A good article covering some very good points, it reminds me of the days many many years ago when Tern insurance actually came into vogue, the catch cry was Buy term and Invest the rest! But in reallity human nature being what it is very few people had the discipline to invest the rest it was spent
Well James I like some of what you say but, I have seen 35 years in this industry, Level is not worth the paper it is written on, same as Zurich’s agreed IP. Level premiums, commissions and the like all have no place in this industry. A 25 year old woman is very different to a 35 year old woman, definitions for example, babies, family history, and then new products, Well new definitions with another provider, the industry or Trowbridge (an educated derelict) call this CHURNING huh, yes but better still is the Government forgetting it cant price fix its against the LAW, oh humm well restrict trade for a better word thats it restrict trade and competition that what the current investigation into the RISK industry Is, profit trade restriction and corporate manipulation all designed by people with a financial interest.

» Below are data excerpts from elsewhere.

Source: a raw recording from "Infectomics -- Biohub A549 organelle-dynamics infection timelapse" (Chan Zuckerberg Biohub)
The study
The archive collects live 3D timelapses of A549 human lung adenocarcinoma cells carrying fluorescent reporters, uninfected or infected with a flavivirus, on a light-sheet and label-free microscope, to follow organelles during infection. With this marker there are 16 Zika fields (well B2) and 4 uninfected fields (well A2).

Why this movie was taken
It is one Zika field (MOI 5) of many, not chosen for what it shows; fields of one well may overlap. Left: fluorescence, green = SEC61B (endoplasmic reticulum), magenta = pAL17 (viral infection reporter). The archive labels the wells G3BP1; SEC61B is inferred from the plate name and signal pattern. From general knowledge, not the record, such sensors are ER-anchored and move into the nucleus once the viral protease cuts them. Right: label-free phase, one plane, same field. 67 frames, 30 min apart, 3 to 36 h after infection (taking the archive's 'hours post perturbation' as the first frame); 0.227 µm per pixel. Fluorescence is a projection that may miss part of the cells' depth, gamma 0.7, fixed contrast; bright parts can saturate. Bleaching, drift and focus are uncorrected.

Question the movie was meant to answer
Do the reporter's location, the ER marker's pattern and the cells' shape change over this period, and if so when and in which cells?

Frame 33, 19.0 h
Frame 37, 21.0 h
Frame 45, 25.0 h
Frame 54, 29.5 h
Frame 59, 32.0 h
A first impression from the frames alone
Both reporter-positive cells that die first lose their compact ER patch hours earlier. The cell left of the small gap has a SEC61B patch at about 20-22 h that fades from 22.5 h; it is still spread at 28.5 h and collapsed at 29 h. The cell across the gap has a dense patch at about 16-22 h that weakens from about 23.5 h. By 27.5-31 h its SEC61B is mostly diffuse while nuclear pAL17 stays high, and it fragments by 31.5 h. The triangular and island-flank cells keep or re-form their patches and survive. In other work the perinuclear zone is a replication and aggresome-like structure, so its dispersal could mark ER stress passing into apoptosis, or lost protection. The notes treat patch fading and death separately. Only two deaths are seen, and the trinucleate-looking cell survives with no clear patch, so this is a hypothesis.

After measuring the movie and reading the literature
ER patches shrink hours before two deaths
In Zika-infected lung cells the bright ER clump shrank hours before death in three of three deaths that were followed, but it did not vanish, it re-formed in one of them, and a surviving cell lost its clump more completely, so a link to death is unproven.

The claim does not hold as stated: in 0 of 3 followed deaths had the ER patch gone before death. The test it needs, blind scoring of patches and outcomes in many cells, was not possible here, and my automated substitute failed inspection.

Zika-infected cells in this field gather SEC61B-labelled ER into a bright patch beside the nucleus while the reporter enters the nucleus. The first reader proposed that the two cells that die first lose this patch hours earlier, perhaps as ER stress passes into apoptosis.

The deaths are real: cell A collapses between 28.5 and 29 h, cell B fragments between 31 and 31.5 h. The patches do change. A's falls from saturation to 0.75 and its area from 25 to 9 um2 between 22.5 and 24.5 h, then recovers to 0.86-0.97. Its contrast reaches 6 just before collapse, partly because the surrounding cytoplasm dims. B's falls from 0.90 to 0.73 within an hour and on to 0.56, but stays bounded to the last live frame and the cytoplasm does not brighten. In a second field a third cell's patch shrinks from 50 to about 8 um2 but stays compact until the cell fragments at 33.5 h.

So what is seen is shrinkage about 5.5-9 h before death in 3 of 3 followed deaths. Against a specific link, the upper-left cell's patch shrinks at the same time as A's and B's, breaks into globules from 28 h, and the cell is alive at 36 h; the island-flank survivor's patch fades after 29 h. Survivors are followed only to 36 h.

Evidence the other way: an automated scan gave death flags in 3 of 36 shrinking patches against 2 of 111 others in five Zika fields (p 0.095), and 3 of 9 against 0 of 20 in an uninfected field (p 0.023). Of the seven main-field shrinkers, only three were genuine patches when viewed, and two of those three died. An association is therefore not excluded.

You could still apply for Level premiums (at the younger age) & then upgrade with the same insurer to the more suitable occupation rating & still save as over the longer term as the entry age was lower at the start date.
James, my financial planning practice reviews ALL clients on a annual basis. Change of Occupation is one of our primary questions. A favourable change in occupation rating has resulted in premium reductions by lodging a “Change of Occupation” request to the insurer, particularly for Income Protection and therefore I do not see Career Progression a issue; Unless the client is not having their insurances reviewed? .
Policy Terms, ensure you consider as part of your recommendation that the insurer’s policy has automatic upgrades added to their policy.
Utility of Money, taking out level premiums is a risk free investment. You need to consider the investment risk, can you guarantee the return on investment to offset the difference in the cost of premiums.
A client’s budget is taken into account when providing advice and as such, affordability forms part of any advice.
Agreed. But that means the argument of the vociferous becomes dubious…..
You could have applied for an occupation rating review with your original provider which does not require any re-writing of cover (including full underwriting). If your occupation rating was to improve, your premiums would also reduce irrelevant of a stepped or level premium …
Misleading article to not indicate that you can have your occupation rating reviewed and improved with your existing provider.